Her amazement at the Rebbe’s memory did not keep Mrs. Cardin from asking the question that had been on her mind. In light of the perestroika introduced by Mikhael Gorbachov, there were forces in the American Congress pushing for the repeal of the Jackson-Vanik amendment instituted to protect human rights and largely Jewish rights in the Soviet Union. “Should the National Conference for Soviet Jewry support this move?” she asked.

“Must the decision be made immediately?” the Rebbe replied.

“No,” Mrs. Cardin conceded.

“Then wait,” the Rebbe responded. “Although there has just been an election, it is not clear in whose hands the power rests. Wait until the time a decision must be made, and then get the most information you can from both inside and outside the Soviet Union. May G‑d help you make the right decision.”

At the time, the Rebbe’s words were difficult to fathom; Gorbachov was at the height of his power. But in the subsequent years, with the abortive Red Army Coup, the collapse of the Soviet Union, and Gorbachov’s loss of status, Mrs.
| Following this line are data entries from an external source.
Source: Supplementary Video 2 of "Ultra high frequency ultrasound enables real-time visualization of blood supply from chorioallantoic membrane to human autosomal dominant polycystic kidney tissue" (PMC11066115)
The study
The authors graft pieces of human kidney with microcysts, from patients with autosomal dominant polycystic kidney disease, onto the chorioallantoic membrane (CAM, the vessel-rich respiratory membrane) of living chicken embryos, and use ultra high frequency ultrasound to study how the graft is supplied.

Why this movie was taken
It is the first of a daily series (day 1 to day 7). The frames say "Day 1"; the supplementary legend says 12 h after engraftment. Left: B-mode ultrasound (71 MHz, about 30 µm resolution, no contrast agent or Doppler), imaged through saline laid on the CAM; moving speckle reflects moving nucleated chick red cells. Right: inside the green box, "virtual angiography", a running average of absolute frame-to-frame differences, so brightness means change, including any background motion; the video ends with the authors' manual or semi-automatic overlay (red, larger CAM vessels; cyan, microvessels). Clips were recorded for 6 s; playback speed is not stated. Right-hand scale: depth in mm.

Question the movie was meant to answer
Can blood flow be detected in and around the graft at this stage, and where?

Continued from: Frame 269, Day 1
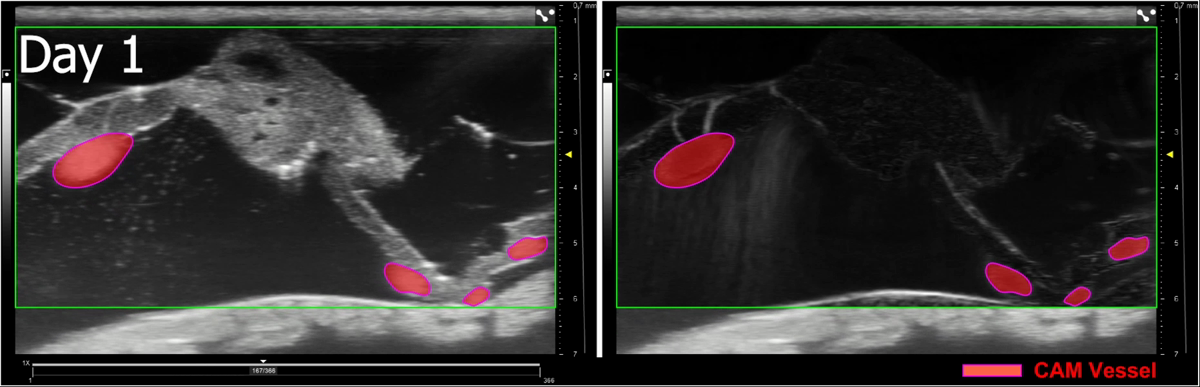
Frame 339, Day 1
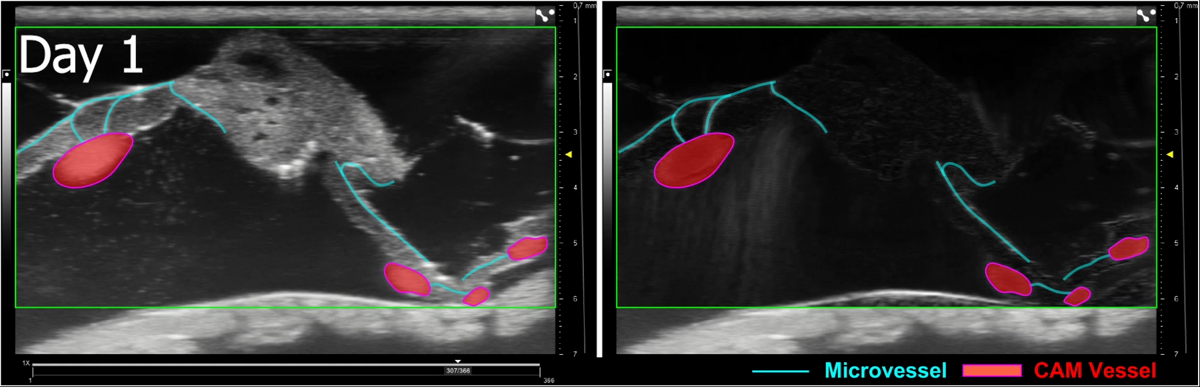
The authors' new microvessel labels trace a connected route for chick blood from the conduits to the graft's border. They join the big CAM vessel, through its two branches, to a vessel along the membrane's outer surface that continues beneath the graft for about a millimetre. This fits the host trace I suspected there, although the labels and my reading rest on the same images.

On the opposite side, the marked vessel follows the outer membrane and a loop hooks along the underside of the graft's overhanging lobe. With the labels briefly off, the membrane trace is clear but the loop is faint. Only its outer bend changes as fast as flowing blood; the rest changes slowly enough to be edge motion. No label enters the graft's core. Host blood therefore probably reaches the contact zone, leaving the interior to diffusion.

Over about 140 counter frames (roughly 2.3 s if the full count spans 6 s), the deep tissue resumes its beat: a weak pulse, then six even ones of about 0.07 mm at the earlier interval, on a level only about 0.02 mm higher than before its jolt. Particles thin out below the large vessel, probably carried deeper or out of plane, but stay plentiful beside the graft.

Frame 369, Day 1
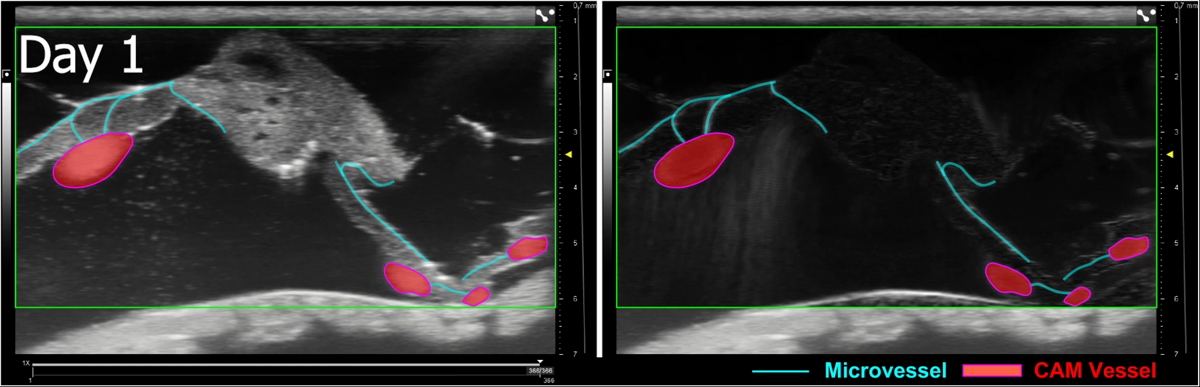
Chick blood reaches the graft's border without visibly entering its core as the clip ends, about 60 counter frames on (roughly 1 s if the full count spans 6 s). The map is still its finished average. With the microvessel labels briefly removed, the large vessel's two branches and the opposite membrane trace are clear on it. The trace beneath the graft is fainter, though its echoes in the recording change as fast as flowing blood; the loop under the overhanging lobe is hard to separate from the graft's edge along most of its length. Supply at actual contact is therefore probable, but less certain than the CAM circulation around it.

The tissue beneath the allantoic space alternately sinks and rises by about 0.07 mm, completing roughly three even cycles of a third of a second, with no faster rhythm between them. That again favours a transmitted heartbeat.

At 12 h, then, host flow is detectable around the graft, while its microcyst-like holes stay dark. The interior probably depends on diffusion; this clip cannot show whether host vessels later invade or join it.

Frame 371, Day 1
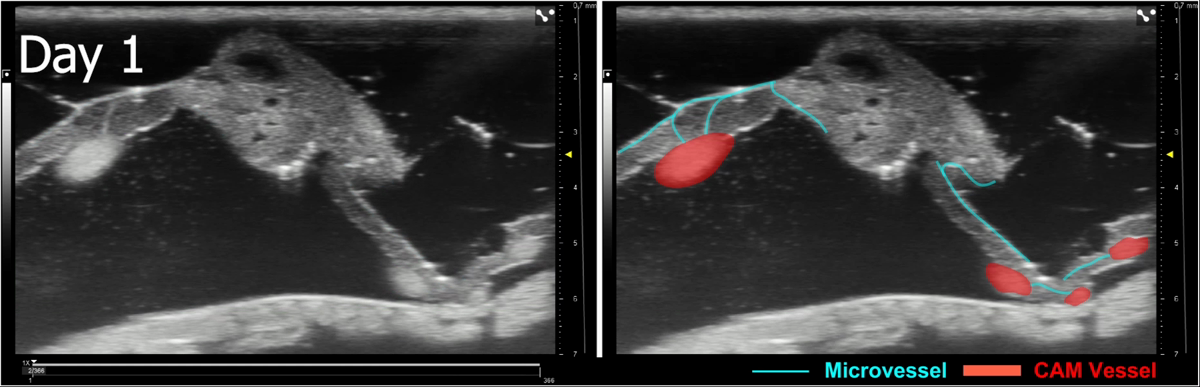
The circulation has not changed: the clip has restarted (counter 2 of 366), so the lower deep tissue and the returned debris beside the graft are the recording's starting state, not new events. The authors' vessel labels now lie on the anatomical image, still skirting the graft's core and microcyst-like holes.

The unlabelled copy lets anatomy test the routes. At least one branch rising from the large CAM vessel is itself a thin echogenic band, as a vessel filled with nucleated red cells should be, so it is well supported. The microvessel at the graft's margin has no such distinct band. It lies just inside the underside of the echogenic tissue, where no clear boundary separates CAM from kidney, so my placing it in the host membrane beneath the graft remains probable, not shown. The loop follows the overhanging lobe's edge, so a surface vessel or edge motion could explain it.

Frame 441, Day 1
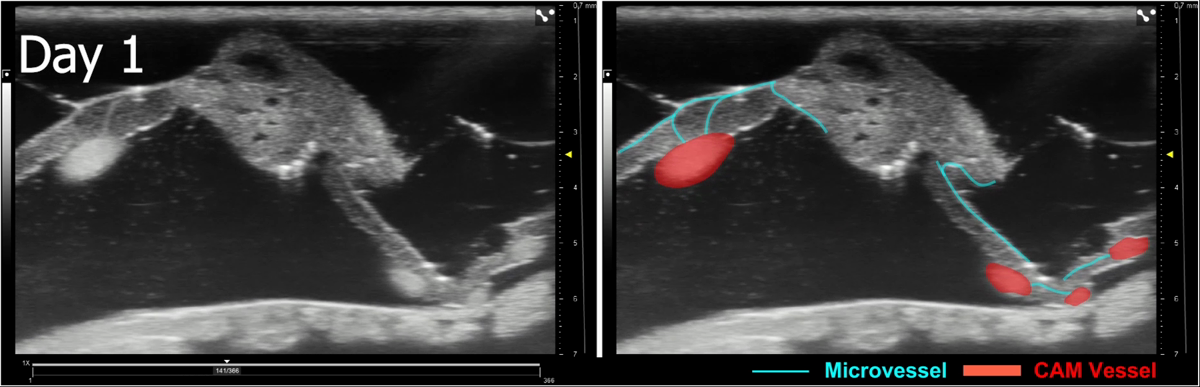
The embryo-side tissue beats steadily and then falls away beneath the CAM, while the graft and its host membrane hold still. Over 139 counter frames (about 2.3 s if the full count spans 6 s), the deep surface makes six even pulses of about 0.07 mm, a third of a second apart. The next rise is all but lost, and in the last quarter of a second the surface slides to about 0.1 mm below its starting level. That larger drop more likely includes embryonic or amniotic movement than heartbeat alone. The recording is replaying, so this is no independent evidence of rhythm.

The nearby CAM vessel, the largest on that side, scarcely moves, and the gap below it widens. It is therefore not tightly tied to the deep tissue here, which helps explain why the embryo's motion barely reaches the graft.

Particles first gather below the large vessel and then thin out, and debris clears beside the graft, probably by drifting deeper or out of plane. The fixed labels add no flow evidence; the graft's microcyst-like holes stay dark and unchanged.

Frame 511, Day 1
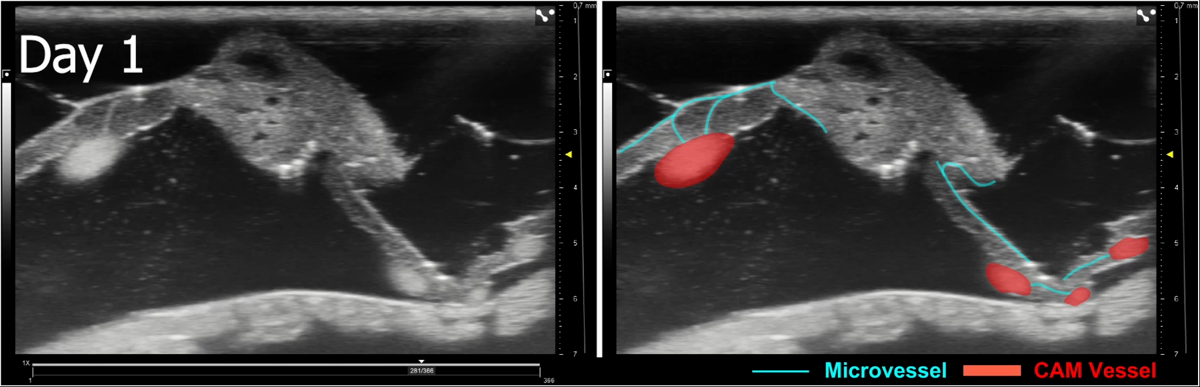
The embryo-side tissue jerks toward the CAM and at once falls back, then resumes its beat, while the graft and its host membrane hold still. The deep surface starts about 0.1 mm below its usual level, rises by roughly 0.19 mm in a quarter of a second, and has returned to its usual level about 0.2 s later (if 366 frames span 6 s). A weak pulse and then even ones of about 0.07 mm follow, a third of a second apart, on a level only about 0.02 mm higher. So brief a dip and rebound is probably an embryonic or amniotic movement, with the heartbeat continuing through it. The movement stirs but does not reposition the tissue.

As the tissue rises, particles multiply below the large vessel, are swept away from the graft, and a small cluster appears under it. Those below the vessel thin out within about a second, while particles beside the graft stay plentiful. This replays the larger rise seen earlier and is not a second event.

The fixed labels add no flow evidence, and the graft's microcyst-like holes stay dark.

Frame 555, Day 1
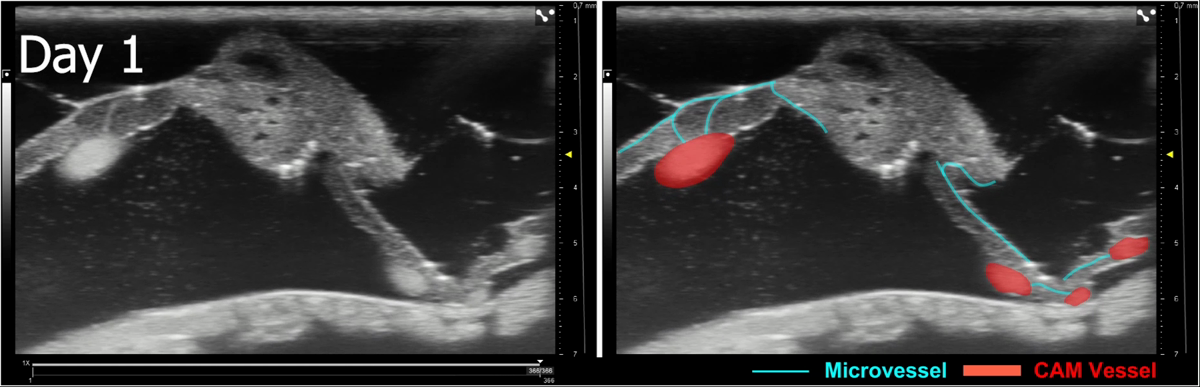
The embryo-side tissue pulses gently beneath the CAM as the replay ends, without visibly moving the graft. Over 85 counter frames (about 1.4 s if 366 frames span 6 s), its surface sinks and rises by roughly 0.07 mm four times, the peaks a third of a second apart, and finishes near its starting height. The even rate, about 175 per minute on that timing, makes a transmitted heartbeat the likely cause. It runs as it did before the jolt, on almost the same resting level.

Particles below the large CAM vessel keep sinking at about 1 mm/s without a surge and without reversing with the pulses, so the heartbeat does little to drive them.

The graft's microcyst-like holes stay dark. The fixed labels add no flow evidence, so the day-1 conclusion stands: host blood is detectable around the graft but not in its core, where very slow or narrow flow could still be missed.

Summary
The human kidney graft rests on the chick's CAM about 12 h after transfer, and host blood circulates around it. The 6 s recording plays three times (frames 1–185, 186–370, 371–555). By frame 16 (about 0.5 s if 366 counter frames span 6 s) the motion map shows change throughout the large CAM vessels. Two narrow branches link the largest to the membrane's outer surface, and traces run to the graft's underside and along the opposite membrane. The vessels keep changing to frame 185. After that the map is a still picture, so later frames add labels, not flow evidence: large vessels from frame 186, microvessels from frame 276.

The graft's microcyst-like holes stay dark and its faint, unstructured change is mostly trembling with the beat, so its interior probably depends on diffusion. Beneath the allantoic space, embryo-side tissue pulses evenly, probably a transmitted heartbeat, with one brief dip and rebound at frames 65–85. Particles sink through the fluid. The graft moves by only about 0.01 mm with these movements.

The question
The movie answers partly. Flow is detected clearly in the CAM around the graft: whole vessel interiors, branches and the opposite membrane trace change from frame 16 to 185. It is detected probably at the graft's border: a trace just inside the underside changes about twice as strongly as the neighbouring edge and is scrambled from frame to frame, like blood. Whether it lies in CAM or kidney is unclear. The loop under the overhanging lobe is doubtful except at its outer bend, because edge motion could explain the rest. No distinct perfused channel appears in the core. In the authors' day-3 clip the same kind of frame differencing shows thin vessels within tissue, so vessels that size could have been seen here; slow, very narrow or out-of-plane flow could still be missed. The first map is blank only because nothing had accumulated, and the labels rest on the same images.

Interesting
1. Embryo-side tissue pulses by about 0.07 mm every 0.35 s, about 175 per minute, below the 206–231 reported for closed eggs in the second half of incubation (PMC6891743). Cooling or the assumed timing could explain this. The rhythm is certain, its cardiac origin probable; ECG or Doppler with known timing would test it. The graft follows by only about 0.01 mm, so allantoic fluid may buffer it.

2. One movement lowers the deep tissue by 0.1 mm, raises it by 0.19 mm within a quarter of a second and lets it settle again, sweeping particles sideways. Otherwise they move steadily deeper at about 0.6–1.7 mm/s, fastest beside the graft. Embryonic movement probably stirs allantoic contents, possibly urate; the steady drift could be beam push. Confidence is moderate for stirring, low for identity and drift. Lower acoustic power and fluid sampling under polarised light would test this.

3. The largest vessel changes more at its edge than its centre, with a dark crescent on its deep side. The deep edge changes partly with the beat, so wall pulsation contributes; red-cell shear or compressed strong echoes may add to it. Doppler profiles, lower gain and imaging after cardiac arrest would separate these.

Cardin was able to appreciate the visionary nature of the Rebbe’s words.


In the late 1960s, the Russian government began letting out a trickle of Jewish emigrants. Some of these found their way to the United States. Of those who settled in New York, several families chose to live in Crown Heights. Most of these Jews weren’t observant at all, let alone chassidic. They were drawn to the neighborhood because of the relatively cheap housing, and the lively relief agencies which the Lubavitch community had set up to help them.

One of those who settled in Crown Heights was a doctor in his 30s. He had been very successful in Russia, but had left for the States to maximize his opportunities. Unfortunately, his dreams had not been fulfilled. On the contrary, he was having difficulty receiving a license to practice in the States, and adjusting to the new environment presented challenge after challenge.

At one point, close to despair, he took a stroll along Eastern Parkway, his thoughts on suicide.

How would he do it? Should he step in front of a car as it was speeding down the parkway? Or should he walk to Prospect Park, where he was likely to be mugged?

As he wandered with these dark ideas in mind, a car pulled up to the curb in front of him. The passenger rolled down the window and looked at him with warm, penetrating eyes. Not a word was said, but something inside the doctor changed; he felt recharged, ready to take on life’s challenges again. And soon his fortunes also changed. He received his license, began to practice, and was able to build his life anew.

Without saying a word, the Rebbe had saved a life.